On 27 Oct 2006, at 13:06, Stevan Harnad wrote:
> Andy's informal test is a good demonstration that google is
> *already* just about good enough for "known-item searching"
> (i.e., where I know the reference I want, and am just
> looking for an OA version of it on the web).
>
> But the real question is: What proportion of a researcher's
> searching and search-needs consist of known-item searching?
> What about open-ended searches on topics, keywords,
> boolean text items, etc.?
Although I can't determine the true proportion "KI search : OE
search", anyone with a repository can find an approximation to it.
Just filter out all the items in the logs which come from Google (the
string '.google.' appears in the referer field). I have created a file
of 30000 google searches that led to either the ECS or the
Southampton repositories over a 6-week period last year.

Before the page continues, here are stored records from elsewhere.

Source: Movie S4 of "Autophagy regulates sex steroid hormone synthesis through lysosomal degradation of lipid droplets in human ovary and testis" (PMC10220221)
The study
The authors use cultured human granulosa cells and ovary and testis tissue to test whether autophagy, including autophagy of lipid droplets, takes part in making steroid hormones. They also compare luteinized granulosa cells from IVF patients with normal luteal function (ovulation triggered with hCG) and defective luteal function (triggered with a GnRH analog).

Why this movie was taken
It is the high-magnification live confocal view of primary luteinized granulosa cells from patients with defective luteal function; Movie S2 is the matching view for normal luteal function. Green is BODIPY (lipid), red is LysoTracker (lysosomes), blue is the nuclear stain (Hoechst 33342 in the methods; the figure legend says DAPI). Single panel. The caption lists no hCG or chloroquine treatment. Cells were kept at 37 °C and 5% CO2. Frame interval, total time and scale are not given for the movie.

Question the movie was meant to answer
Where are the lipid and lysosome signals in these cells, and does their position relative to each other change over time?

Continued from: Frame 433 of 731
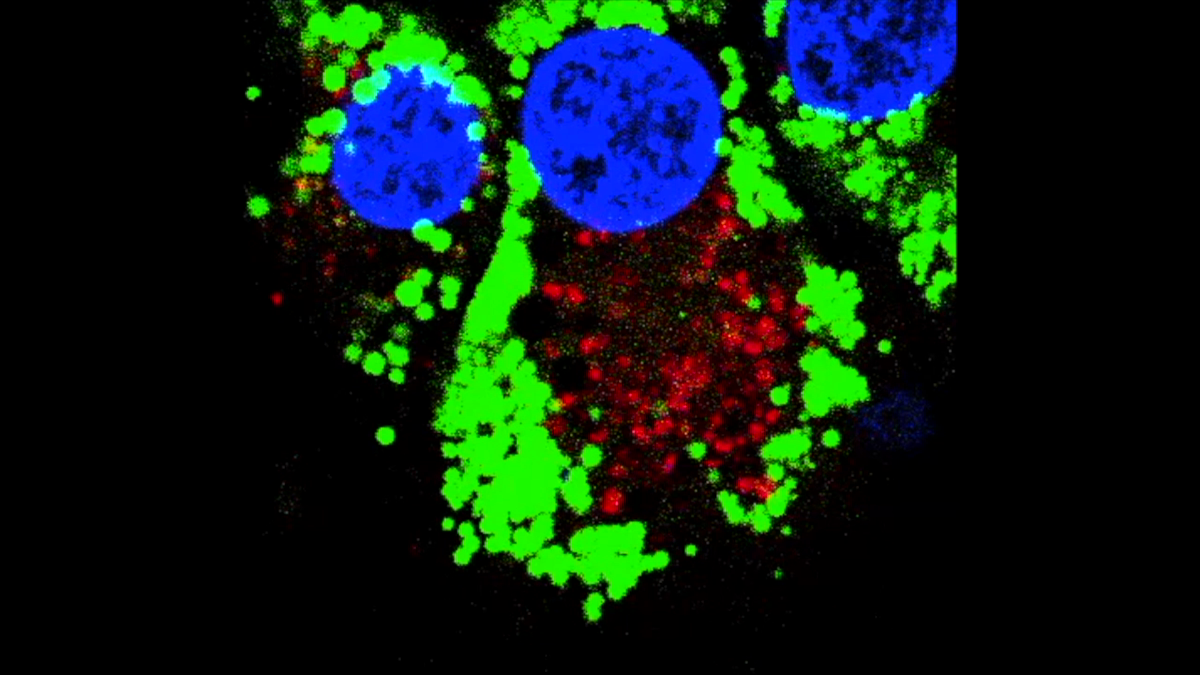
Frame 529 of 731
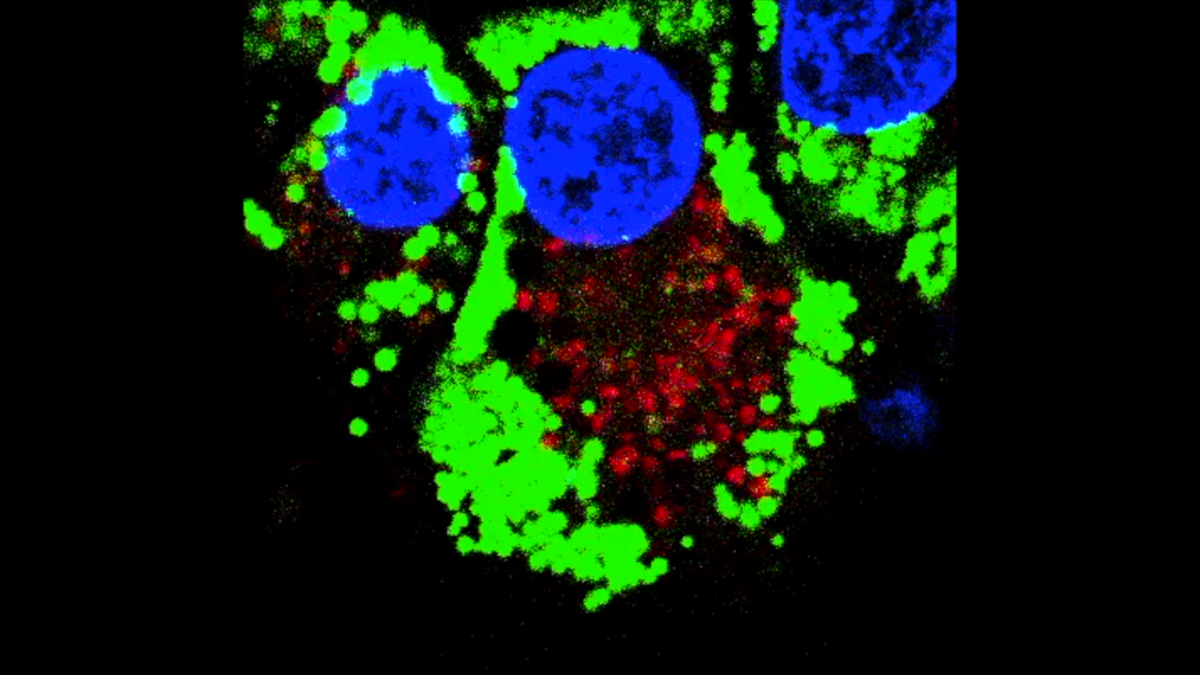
The central cell now does most of the moving: over eight minutes its nucleus slides about 1.3 µm obliquely, toward its lysosome territory and equally toward the small neighbour, drawing along nearby lysosomes and the round, unstained vacuole-like spaces beside the flanking cluster, of which three can be made out. Its outer and lowest droplet clusters shift less, and the small neighbour's nucleus moves less than half as far. This change of leader again favours separate cell repositioning over uniform drift, but the outlying Hoechst patch keeps strengthening, so depth is probably still changing. The droplet pair I thought might be carried by the small nucleus has separated from its edge, which argues against firm attachment.

The upper droplet among the central lysosomes, compact until now, progressively dims into BODIPY speckles mixed with LysoTracker signal, and other mixed puncta appear nearby. This is the best lipophagy candidate so far, although no engulfment is visible and defocus or overlap could look the same. A lysosome also meets the cluster beside the outer nuclear edge, with overlap at the contact lasting several steps. Neighbouring large clusters persist, so any turnover is local.

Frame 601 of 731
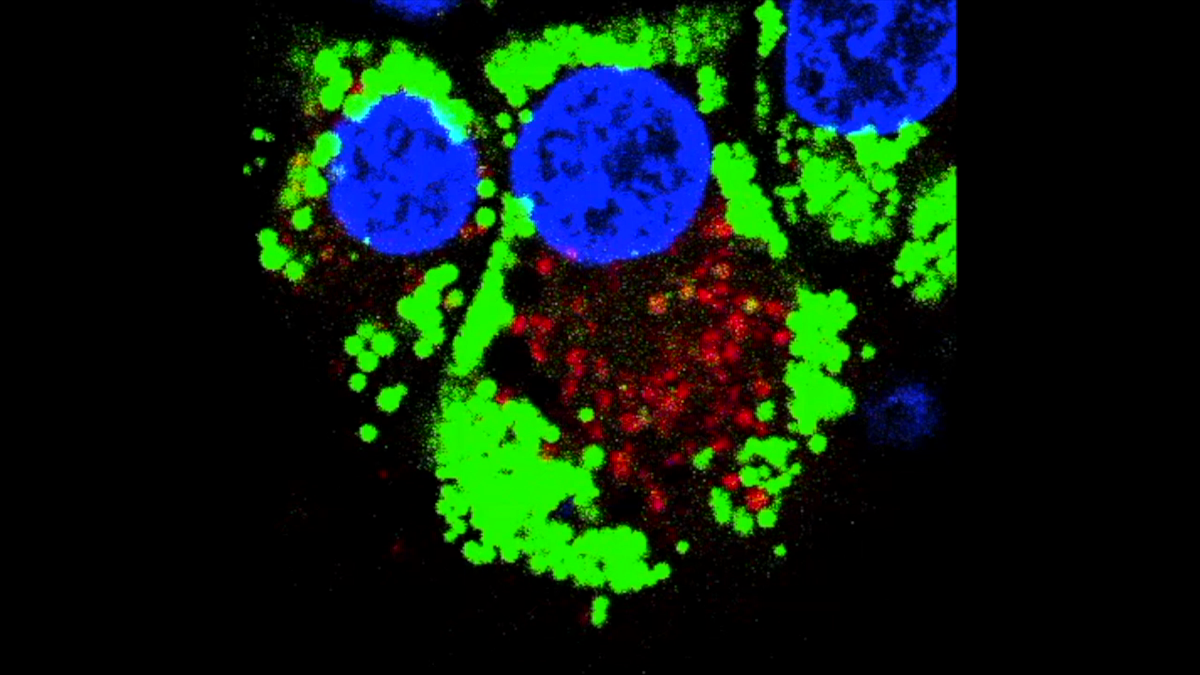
The two neighbouring cells are moving together again. Both the small and central nuclei slide just over 1 µm toward the central lysosome territory in six minutes, and another nucleus enters behind them. The lowest droplet clusters, the outlying Hoechst patch and the right-hand nucleus's lower edge barely move, so the cytoplasm is probably being compressed or reshaped rather than carried by stage drift.

The small cell's lower droplets rearrange most. A loose group spread across the cell links into a chain, then folds into an upright cluster alongside the flanking store, with a few droplets left in a separate group. Round outlines persist where resolved, so this looks like regrouping, not fusion.

The central cell's mixed puncta persist. The former upper droplet sharpens again into one compact spot, and its BODIPY signal recovers somewhat while its LysoTracker signal rises. A droplet inside or against a lysosome would look like this, but its lipid is not visibly being used up, and engulfment remains unseen. Mixed signal also strengthens at the small cell's outer flank. The lysosome held among the outer droplets appears larger and brighter, yet its neighbours and the lower lone droplet remain, so prolonged contact still brings no visible depletion.

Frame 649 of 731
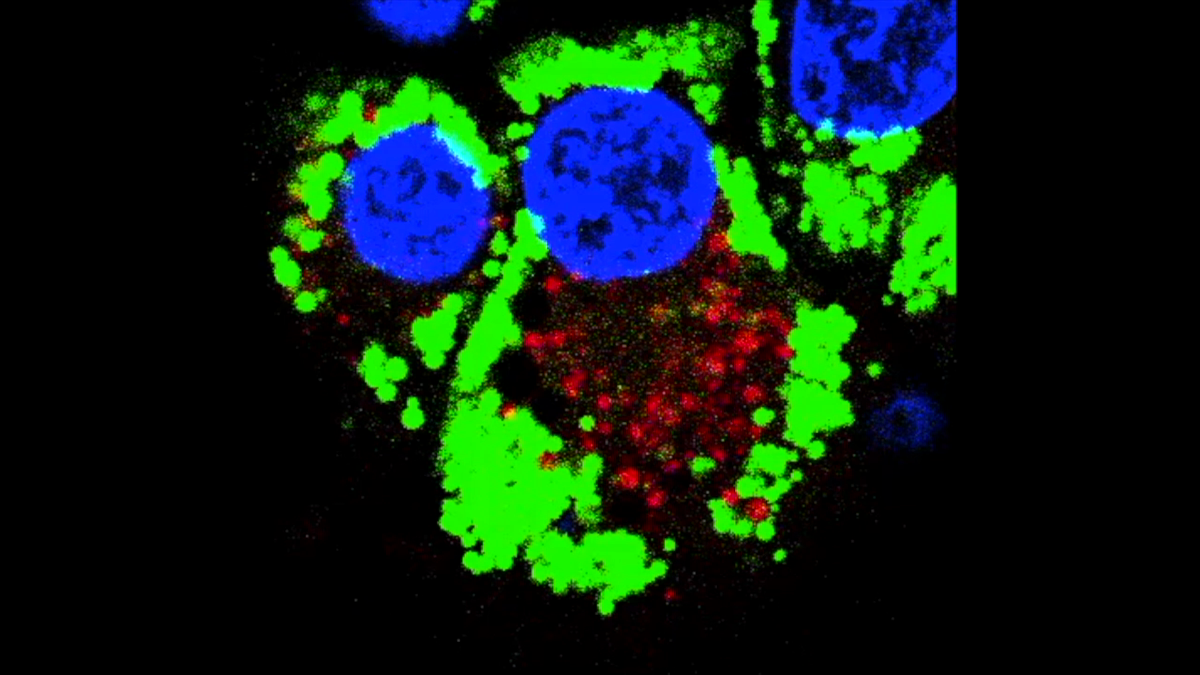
The nuclei keep pressing toward the central lysosome territory. The small neighbour's nucleus again leads, travelling about 1.7 µm in four minutes, nearly twice as far as the central one, its droplet cap moving with it, while the lowest stores and the right-hand nucleus's lower edge lag. The three vacuole-like spaces follow the central nucleus. The small cell's lower droplets crowd closer, as expected if its cytoplasm is being compressed; force itself is not visible.

The individual lipophagy candidates weaken. In the central cell, the former upper droplet fades to its faintest mixed speckle yet, and puncta nearest the nucleus also blur. They may be degrading lipid, but loss of focus is at least as likely. Across the territory as a whole, BODIPY signal over LysoTracker-positive organelles does not fall and if anything rises slightly, with BODIPY between them rising too, which fits dye or diffuse lipid spreading better than lysosomes finishing a meal. Mixed signal at the small cell's outer flank recedes, and a mixed punctum beside its lower cluster gives way to bright BODIPY signal, the opposite of progressive digestion.

At the largest store's upper edge, a lysosome now overlaps the droplets. That store, the lower lone droplet and the lysosome held among the outer droplets all persist, so contact still brings no visible depletion.

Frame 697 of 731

The vast majority (>99%) of these appear to be open ended searches
(although it may be difficult to differentiate between a focused OE
search and a known item search).
It should be possible to revisit Andy's experiment and to use these
terms as real OE search queries that historically resolved to an
eprint via Google.
We could then look at the ranking of the eprint that was delivered
via Google and compare it to the ranking within the OpenDOAR CSE.
That should tell us something more about the behaviour of Google with
respect to the literature in repositories.